Demand for Carers will Rise but may Cause Labour Shortage

The United Kingdom will need more care workers, but a new report says a shortage in the care workforce looms as young people shun care jobs.

The report (Sector insights: skills and performance challenges in the health and social care sector) was released by UK Commission for Employment and Skills (UKCES) last May 28.

There are about 1.5 million care workers across UK as of the moment, but UKCES said increasing demand will require an additional 500,000 workers by 2022. UKCES said that the expected growth in the care sector’s workforce, which is at 27%, is the biggest in any industry.

The report also said that there is a pressing need for the care industry to hire more young workers as the mean age of care staff today is 50 to 65 years old and many care workers are expected to retire during the following 15 years.

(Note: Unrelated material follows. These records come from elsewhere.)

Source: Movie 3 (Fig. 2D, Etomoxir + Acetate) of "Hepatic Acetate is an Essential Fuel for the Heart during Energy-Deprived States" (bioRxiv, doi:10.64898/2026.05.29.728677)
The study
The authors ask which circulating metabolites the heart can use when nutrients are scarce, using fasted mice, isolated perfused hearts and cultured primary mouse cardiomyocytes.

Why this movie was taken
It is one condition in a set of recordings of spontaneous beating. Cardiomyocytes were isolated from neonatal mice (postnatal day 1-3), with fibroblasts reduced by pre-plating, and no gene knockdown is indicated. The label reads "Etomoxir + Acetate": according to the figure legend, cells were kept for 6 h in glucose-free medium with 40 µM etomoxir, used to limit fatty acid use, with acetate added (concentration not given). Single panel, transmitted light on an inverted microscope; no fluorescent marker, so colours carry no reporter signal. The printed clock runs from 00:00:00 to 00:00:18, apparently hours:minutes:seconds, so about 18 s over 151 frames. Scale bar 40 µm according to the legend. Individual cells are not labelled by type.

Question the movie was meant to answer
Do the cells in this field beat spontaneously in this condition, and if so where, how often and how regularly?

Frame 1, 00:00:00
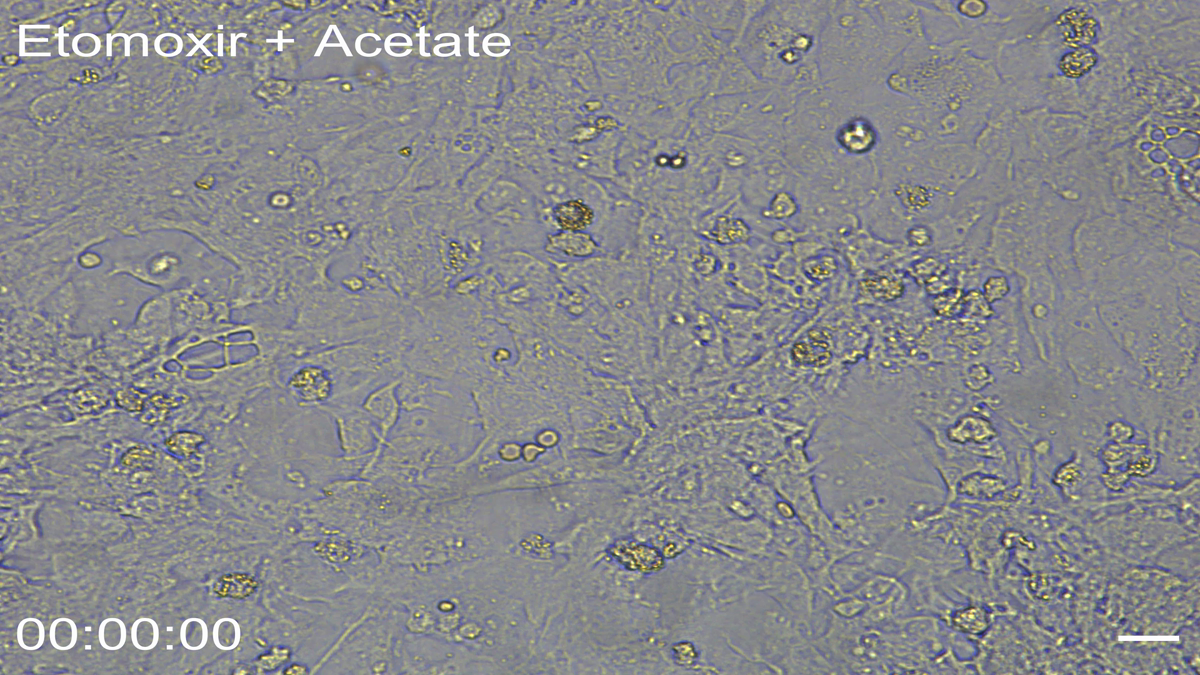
These are neonatal mouse heart cells, mostly cardiomyocytes with probably some remaining fibroblasts, spread on the dish and joined into a patchy sheet. Neonatal cardiomyocytes can fire without a nerve or pacemaker: the membrane drifts to threshold, calcium enters and triggers more release from the sarcoplasmic reticulum, and myosin pulls on actin until calcium is pumped away. Gap junctions can pass the excitation on, so touching cells often beat together. Myosin, the calcium pumps and the sodium pump all need ATP.

The experiment limits the fuels for that ATP. Glucose is absent, and etomoxir blocks CPT1, the step that lets long-chain fatty acids into mitochondria. Acetate bypasses CPT1: it can be activated to acetyl-CoA and feed the TCA cycle. Amino acids or stored glycogen might also contribute, so beating here alone would not prove acetate is the fuel.

After 6 h, much of the sheet is still attached, with flattened, granular cells in broad contact around smooth areas that are bare or very thinly covered. Rounded, coarsely granular cells sit among them, probably stressed, dying or poorly attached, though prior isolation damage could explain them equally well. Transmitted light cannot separate myocytes from fibroblasts by shape alone, and one still frame cannot show whether anything contracts.

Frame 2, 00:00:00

Despite the growing demand, UKCES said the care sector may experience labour shortage because many young people are not interested in pursuing careers in the industry.

The report said the career path in the care sector is limited and there is no alternative for staff who do not want to progress to managerial positions. Openings for senior care staff positions for carers who wish to remain in the industry for the long-term are also minimal. Furthermore, young carers are attracted to positions in the NHS because of their perception that the agency provides better pay, benefits and career progression.

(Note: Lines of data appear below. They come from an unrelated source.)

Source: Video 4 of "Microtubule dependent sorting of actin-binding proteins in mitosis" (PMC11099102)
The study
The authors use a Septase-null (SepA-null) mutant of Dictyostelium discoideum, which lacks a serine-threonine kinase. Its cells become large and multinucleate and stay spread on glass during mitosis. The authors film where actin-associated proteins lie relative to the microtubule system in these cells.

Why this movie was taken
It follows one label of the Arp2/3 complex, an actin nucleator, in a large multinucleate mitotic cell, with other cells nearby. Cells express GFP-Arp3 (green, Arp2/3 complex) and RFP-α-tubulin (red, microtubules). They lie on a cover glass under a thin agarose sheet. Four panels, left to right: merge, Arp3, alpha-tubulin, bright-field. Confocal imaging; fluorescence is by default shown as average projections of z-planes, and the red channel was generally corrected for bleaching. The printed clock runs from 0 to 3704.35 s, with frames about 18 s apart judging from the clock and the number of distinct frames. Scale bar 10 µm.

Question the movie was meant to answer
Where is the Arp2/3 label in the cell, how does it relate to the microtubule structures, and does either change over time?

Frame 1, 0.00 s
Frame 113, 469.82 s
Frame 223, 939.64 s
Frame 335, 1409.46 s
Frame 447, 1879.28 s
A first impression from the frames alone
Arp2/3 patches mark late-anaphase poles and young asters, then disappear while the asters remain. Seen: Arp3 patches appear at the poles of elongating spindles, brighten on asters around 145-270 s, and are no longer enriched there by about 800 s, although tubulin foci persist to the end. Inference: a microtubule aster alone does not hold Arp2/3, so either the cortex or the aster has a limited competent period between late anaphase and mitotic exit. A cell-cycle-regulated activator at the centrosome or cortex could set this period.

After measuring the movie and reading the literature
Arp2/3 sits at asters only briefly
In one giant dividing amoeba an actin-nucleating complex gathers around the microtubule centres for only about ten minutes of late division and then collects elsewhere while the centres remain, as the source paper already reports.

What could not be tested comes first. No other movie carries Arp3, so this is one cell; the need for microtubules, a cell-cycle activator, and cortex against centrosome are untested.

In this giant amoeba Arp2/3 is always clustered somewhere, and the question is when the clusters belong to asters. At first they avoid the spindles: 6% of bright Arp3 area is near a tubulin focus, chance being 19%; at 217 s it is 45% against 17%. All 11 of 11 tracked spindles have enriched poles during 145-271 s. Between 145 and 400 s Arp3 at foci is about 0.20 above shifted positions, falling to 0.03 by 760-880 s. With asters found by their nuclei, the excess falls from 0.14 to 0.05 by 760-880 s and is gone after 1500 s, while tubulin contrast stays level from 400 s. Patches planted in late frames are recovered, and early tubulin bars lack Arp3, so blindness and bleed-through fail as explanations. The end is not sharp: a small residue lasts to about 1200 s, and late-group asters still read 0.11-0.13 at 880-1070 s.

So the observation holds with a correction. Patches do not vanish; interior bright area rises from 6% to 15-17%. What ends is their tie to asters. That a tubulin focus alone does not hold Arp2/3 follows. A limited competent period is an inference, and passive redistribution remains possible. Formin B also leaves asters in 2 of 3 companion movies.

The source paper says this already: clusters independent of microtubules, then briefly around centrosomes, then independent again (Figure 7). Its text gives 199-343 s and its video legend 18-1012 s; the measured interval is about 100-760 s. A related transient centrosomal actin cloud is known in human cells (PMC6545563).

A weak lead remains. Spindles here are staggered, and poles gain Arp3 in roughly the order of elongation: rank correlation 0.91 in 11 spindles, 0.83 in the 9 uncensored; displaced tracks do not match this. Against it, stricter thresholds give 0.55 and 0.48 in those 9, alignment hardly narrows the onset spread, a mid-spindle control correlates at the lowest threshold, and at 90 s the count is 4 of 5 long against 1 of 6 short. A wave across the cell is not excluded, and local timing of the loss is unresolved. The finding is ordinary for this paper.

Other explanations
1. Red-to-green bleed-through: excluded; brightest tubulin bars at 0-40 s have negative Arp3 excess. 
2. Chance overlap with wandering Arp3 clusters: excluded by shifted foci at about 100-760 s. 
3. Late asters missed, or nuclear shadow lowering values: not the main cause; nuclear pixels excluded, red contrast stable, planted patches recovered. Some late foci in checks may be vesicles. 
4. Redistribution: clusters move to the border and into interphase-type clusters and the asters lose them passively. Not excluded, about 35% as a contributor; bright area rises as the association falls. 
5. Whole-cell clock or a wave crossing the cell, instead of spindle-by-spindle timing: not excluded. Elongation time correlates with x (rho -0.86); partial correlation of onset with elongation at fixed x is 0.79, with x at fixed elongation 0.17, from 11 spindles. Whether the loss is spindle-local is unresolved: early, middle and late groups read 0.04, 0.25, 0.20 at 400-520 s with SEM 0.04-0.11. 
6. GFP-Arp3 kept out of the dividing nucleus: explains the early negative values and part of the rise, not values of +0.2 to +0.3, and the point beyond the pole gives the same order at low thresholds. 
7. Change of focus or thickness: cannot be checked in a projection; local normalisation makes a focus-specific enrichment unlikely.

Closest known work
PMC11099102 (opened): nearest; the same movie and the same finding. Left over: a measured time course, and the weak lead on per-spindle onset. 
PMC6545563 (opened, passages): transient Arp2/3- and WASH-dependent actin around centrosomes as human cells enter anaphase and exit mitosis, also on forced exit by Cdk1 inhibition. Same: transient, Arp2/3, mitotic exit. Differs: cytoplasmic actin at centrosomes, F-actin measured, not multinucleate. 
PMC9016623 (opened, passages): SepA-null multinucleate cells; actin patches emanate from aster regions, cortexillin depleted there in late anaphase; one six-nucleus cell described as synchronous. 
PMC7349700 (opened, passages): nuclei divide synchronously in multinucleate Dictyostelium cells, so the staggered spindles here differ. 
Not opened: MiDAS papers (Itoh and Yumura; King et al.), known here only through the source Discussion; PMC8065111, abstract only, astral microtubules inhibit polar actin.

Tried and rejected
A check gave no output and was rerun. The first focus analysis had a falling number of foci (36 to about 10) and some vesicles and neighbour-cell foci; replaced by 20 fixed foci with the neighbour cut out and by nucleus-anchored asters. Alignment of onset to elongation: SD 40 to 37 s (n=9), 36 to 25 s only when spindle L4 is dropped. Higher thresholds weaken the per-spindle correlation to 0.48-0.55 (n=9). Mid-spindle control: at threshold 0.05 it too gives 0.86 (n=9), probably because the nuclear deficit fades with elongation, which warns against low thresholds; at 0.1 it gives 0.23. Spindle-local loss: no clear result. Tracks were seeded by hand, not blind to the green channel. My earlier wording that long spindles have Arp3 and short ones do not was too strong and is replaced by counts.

UKCES also cited several factors that hinder interest among the youth, including, negative conception of care work, zero-hours contracts, low salary, lesser time to spend with patients, and lack of investment in specialisation training.

To prevent serious staff shortage, UKCES is calling for heightened qualifications for entry level positions, increased opportunities for career advancement in the care sector, and more career flexibility that will permit carers to jump between social care and healthcare positions.